You also don't want to be the guy who has to explain why the database is
taking hours to come back up again after it crashed and has 4000 WAL
segments to replay, because archiving failed for a long time and prevented
proper checkpoints (ask Robert Treat if you don't believe me, he also once
was that guy). While occasional archiving failures are tolerated just
fine and you can catchup later, a design that presumes it's OK for them to
happen for extended periods is not optimal. A crash after an excess of
segments have accumulated can result in a large amount of replay downtime
for the server, and in some environments (where the primary is very
redundant for example) the risk of that is worse than saying your PITR
backup is hosed and just throwing away the segments if you can't transfer
them to the backup for some reason.
3) In an emergency where the usual network drive is unavailable, you can
temporarily change your archive strategy without touching the database
server's configuration.
That's just as true with the direct write method. You simply change the
archive script to do nothing and return a failed exit status. The DBMS will
keep trying until you change it back, and then everything catches up and
proceeds as normal.
I've already been through why assuming archive failures have zero cost can
be bad above. There are some additional issues here as well.

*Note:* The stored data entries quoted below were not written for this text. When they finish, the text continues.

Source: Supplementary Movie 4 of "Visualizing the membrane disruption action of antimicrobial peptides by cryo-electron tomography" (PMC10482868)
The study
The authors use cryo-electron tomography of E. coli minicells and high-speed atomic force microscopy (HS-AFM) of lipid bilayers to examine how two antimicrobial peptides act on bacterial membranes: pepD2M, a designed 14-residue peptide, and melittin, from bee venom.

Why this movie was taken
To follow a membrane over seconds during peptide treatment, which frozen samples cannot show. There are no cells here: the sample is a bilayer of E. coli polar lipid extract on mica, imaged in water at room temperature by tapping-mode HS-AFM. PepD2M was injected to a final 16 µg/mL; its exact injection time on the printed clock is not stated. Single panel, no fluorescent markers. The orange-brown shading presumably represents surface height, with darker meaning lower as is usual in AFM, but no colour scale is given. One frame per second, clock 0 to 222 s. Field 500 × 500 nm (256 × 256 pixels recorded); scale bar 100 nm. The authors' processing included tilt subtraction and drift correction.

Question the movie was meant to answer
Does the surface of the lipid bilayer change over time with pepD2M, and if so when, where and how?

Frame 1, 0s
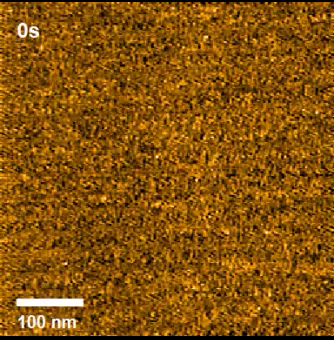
The system is a single lipid bilayer of E. coli polar lipids resting on mica. This extract is mostly zwitterionic phosphatidylethanolamine, with anionic phosphatidylglycerol and cardiolipin supplying negative charge. In water these lipids pack into a fluid sheet about 4–5 nm thick, whose molecules exchange places far faster than one frame per second can follow. In the bacterium, such a sheet is the barrier that holds ion gradients. Here it stands alone, without proteins, lipopolysaccharide or cell wall, and the mica limits how far its lower leaflet can bend or be crossed.

The experiment asks what pepD2M does to that sheet. Like many short antimicrobial peptides, it is probably cationic and amphipathic, so it should bind the anionic headgroups and wedge into the upper leaflet. From there it could thin the membrane, open pores or strip lipid away, each of which should leave a different height pattern.

At 0 s the bilayer appears continuous and flat: no hole, step, edge or raised patch stands out, even in the close-up. The fine speckle is about pixel-sized (roughly 2 nm) and probably scan noise, so it should not be read as pores. Because the injection time is unknown, this intact-looking surface cannot be called strictly peptide-free.

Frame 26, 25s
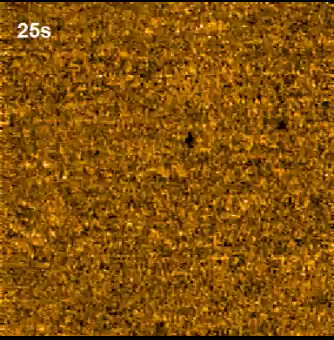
The bilayer has begun to thin at isolated points while the rest of the sheet stays level. A first pit, about 15 nm across, appears at 15 s and is still at the same site at 25 s, without clear growth. A second opens about 140 nm away at 23 s and is there in each scan to 25 s. Their persistence sets them apart from the speckle. A third low spot elsewhere lasts only from 22 to 23 s, so some openings are fleeting.

The movie carries no height scale, but the authors' supplementary material puts the deepest such pits at about 1 nm in a bilayer about 4 nm thick. These are therefore dimples in the upper part of the sheet and not holes through it. Amphipathic peptides lying among the headgroups of one leaflet push lipids apart, so the chains spread and the membrane thins (PMC4999517). Daptomycin, another membrane-active peptide, makes dimples about 0.9 nm deep in other bilayers (PMC7725780).

A local cluster of pepD2M could thin the sheet in this way, and scattered, staggered starts fit chance clustering better than uniform thinning. That is a candidate only: the injection may not have happened yet, and packing defects, mica contact or tapping could also start a dimple.

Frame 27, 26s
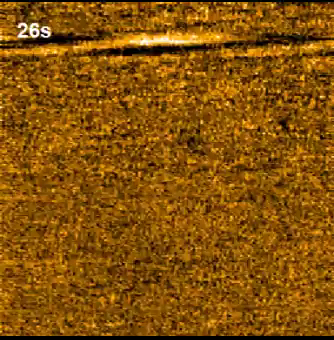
The bilayer shows no convincing new lesion over this second. The streak of paired high and low bands spans the full field width but only about a tenth of the scan lines, so it lasted about a tenth of a second. Membrane on both sides of it is level, so it most likely records a jolt to the tip or the liquid rather than a lipid ridge or trench.

Both pits are still traceable but weaker: the newer one is now a shallow, diffuse depression, and the older one a faint mark. Lipid may be flowing back to level them, or the tip may be tracking less faithfully after the jolt; one frame cannot separate these.

Adding peptide solution could cause such a jolt. If this was the injection, the pits came before pepD2M, and pre-existing packing defects or tip damage would explain them better.

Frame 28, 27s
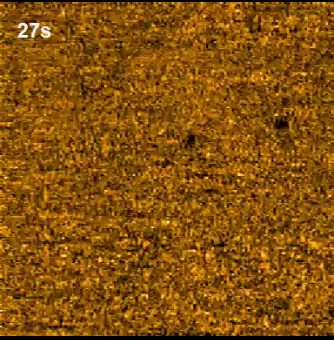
The bilayer still holds both pits and is otherwise level, so the disturbance at 26 s left no ridge, trench or tear behind. That supports a brief mechanical jolt over a membrane event. The two pits are distinct again at the same sites, about 140 nm apart. The older is roughly 20 by 15 nm and the newer about 12 by 15 nm, with no growth beyond frame-to-frame variation.

My suggestion that lipid was resealing them now looks unlikely: poorer tip tracking explains the fading more simply than two holes refilling and reopening at the same places within a second.

Staying put in a fluid sheet suggests that something pins the pits, such as mica contact or molecules lining their rims. Whether those molecules include pepD2M remains open. If 26 s was the injection, a quiet first second is unsurprising, because peptide must still mix, diffuse to the surface and accumulate there.

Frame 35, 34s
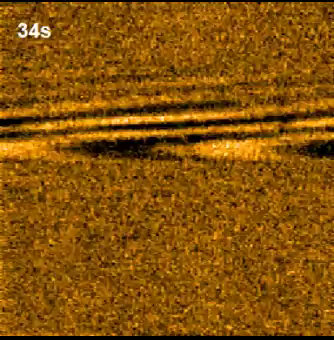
The bilayer kept both pits at their sites from 27 to 33 s, 15–25 nm across, with outlines that varied between scans. The newer pit gained a little: its area averages about 340 nm², against about 250 nm² just after it opened, while the older one fluctuates without a clear trend. More membrane seems to be joining the newer dimple, though a few scans of so small a pit are thin evidence. A third faint low spot recurs at the field's edge, too close to the border to call a pit.

At 34 s the slanted high and low bands run across the whole width, occupy roughly a fifth of the scan lines (about 0.2 s), and weaken away from one abrupt boundary. That is probably damped ringing of the tip or liquid, not membrane rippling. The bands cover both pit sites, so the pits cannot be judged here; the membrane outside them is level.

This jolt is at least as good an injection candidate as the one at 26 s, but a second jolt within 8 s also means such jolts need not mark an injection. If pepD2M entered now, these pits were there before it.

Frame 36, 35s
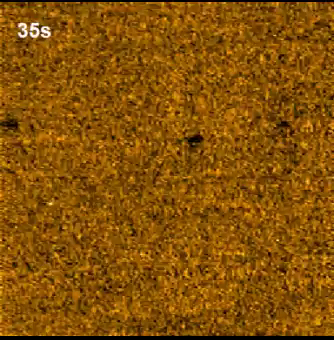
The bilayer comes through the 34 s disturbance level and unbroken between its pits, so the bands were ringing of the tip or liquid, as suspected, and not rippling lipid. Both known pits are back at their sites, about 135–140 nm apart. The central one is well defined and now larger than before the disturbance, close to twice the area it had at 25 s; the older one is smaller and fainter. The two dimples are therefore beginning to differ, one gathering more thinned membrane and one holding or losing it.

The low spot at the field's edge, which I had declined to call a pit, now looks like one: it is as dark as the best-defined pit and about 25 nm long, though cut by the border. It may have deepened, or slight drift may have brought more of it into view. Since it was already faintly present, it is weak evidence for new attack by pepD2M.

All three are elongated along the scan lines, so some of their length may reflect tip tracking. If 34 s was the injection, little peptide has probably bound yet.

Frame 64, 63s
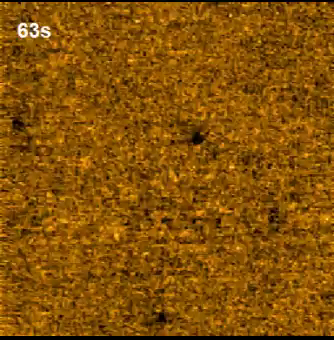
The bilayer is now both losing and gaining pits, while most of the sheet stays level. The older of the two original pits fades from about 42 s and is not recognisable from about 47 s on, so lipid has probably relaxed back to full thickness there. My earlier picture of all the pits as pinned, long-lived defects was therefore too general. Another jolt crosses the scan at 41 s, over membrane away from the pits, so these disturbances recur and do not single out one injection time.

The central pit persists, swelling at about 45–50 s and then shrinking back, with no sustained widening. The edge pit now lies wholly inside the field at about 17–20 nm, confirming it as a real pit. Three new low spots appear: one at the opposite edge for only 46–47 s, one far from the others from 56 s (about 15 nm across by 63 s), and one from about 60 s, some 165 nm from the central pit. That last one looks patchy at 63 s but is clear in the scans before it, so it is a real opening.

This looks like local thinning that mostly heals unless something holds it. Bound pepD2M gathering and dispersing could do that, and a delay after injection would fit slow accumulation, but a few openings and closures do not show accelerating damage.

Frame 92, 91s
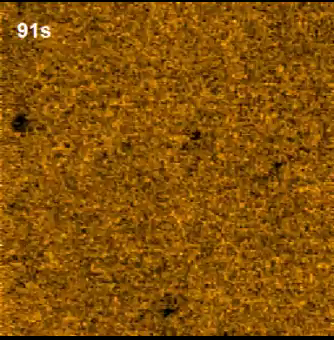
The bilayer is still level overall, but its pits now behave differently from one another. The pit near the field's edge is the clearest gainer: from about 17 nm in the early 60s it widens to roughly 23 nm by about 70 s and 25 nm by 82–91 s, almost doubling its area. It also reads deeper at first, then the gain slows. This is the clearest sustained enlargement so far. The central pit shrinks over the same time, to about 14 nm, and becomes patchier, so the sheet is not thinning everywhere at once.

The pit that opened at about 60 s persists until about 68 s and is gone by 70 s. A further pit opens between 70 and 73 s, about 15–20 nm across, and later weakens to a ragged mark. It lies about 130 nm from the central pit but in a different direction from the original one that faded, some 70 nm away from it, and about 70 nm from the one just lost. It is thus a fresh site. The lowest pit, distinct at 63 s, fades at 66–69 s, then returns and persists from about 70 s.

One dimple growing while others heal fits local gathering of pepD2M at some sites more than a sheet-wide effect, but repeated tapping or mica contact could also contribute.

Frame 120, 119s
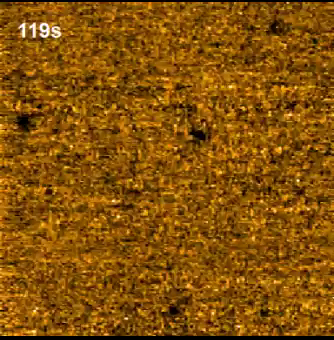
The bilayer keeps turning over pits, opening one and losing another while the sheet between them stays level. A new pit appears near the field's edge at about 94–95 s and stays at the same site through 119 s, varying from about 10 to 20 nm. The ragged pit right of centre broadens diffusely to about 25 nm at 95–96 s, then disappears by 100 s, so lipid there has probably returned to full thickness. A shallow dimple needs only a small flow of lipid, or dispersal of the peptide holding it thin, to level out this fast.

The central pit makes the clearest gain, from about 14 nm at 91 s to about 20 nm across by 110 s. PepD2M gathering there could hold the membrane thin, though repeated tapping is not excluded. The pit lowest in the field fades and returns at its old site, which noisier tracking may partly explain.

The edge pit has not continued to widen, and a pit of similar breadth closed within about 4 s, so width alone does not protect a dimple; depth or the amount of bound peptide may matter more.

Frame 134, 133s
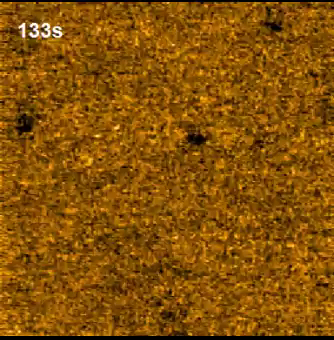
The bilayer still opens small, short-lived pits, while its central pit enlarges. The central pit goes from about 22 nm before 120 s to about 25 nm across by 127–133 s, with its area up by roughly half, which continues the growth that began after 91 s. The left edge pit fluctuates at about 20–30 nm without a trend, and the upper one stays at 10–20 nm. The enlargement has therefore moved from the edge pit to the central one, so the sites do not seem to answer to one common change in the sheet.

A new pit about 10–12 nm across forms roughly 90 nm from the central pit: there is only a faint hint at 123–124 s, it is distinct from 125 to 131 s, and it is fading by 133 s. That is closer to the central pit than the ragged one that closed by 100 s, so it is a fresh site. The pit lowest in the field weakens at 124–128 s, then returns as a diffuse low patch.

Fleeting small pits beside lasting larger ones suggest that most thinned spots relax unless enough stabilising material, possibly pepD2M, gathers there. Depth cannot be compared reliably at this size, because a blunt tip blurs small dimples most. Damage remains local, with no sign of wholesale lipid removal.

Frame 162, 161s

When's the last time you tried to get a DBA to send a "kill -HUP" to a
production database to get it to recognize that archive_command was
changed in the postgresql.conf? Sure, we all know it's not supposed to
ever hurt the server, but Murphy is a tricky character and lots of people
are (rightly) paranoid. I think we've all known admins whose fingers were
trained to only ever type "kill -9" no matter what signal they meant to
send.
OK, maybe you're smarter than that and used a separate script. DBAs are
also not happy changing a script that gets called by the database every
couple of minutes, and as soon as there's more than one piece involved it
can be difficult to do an atomic update of said script.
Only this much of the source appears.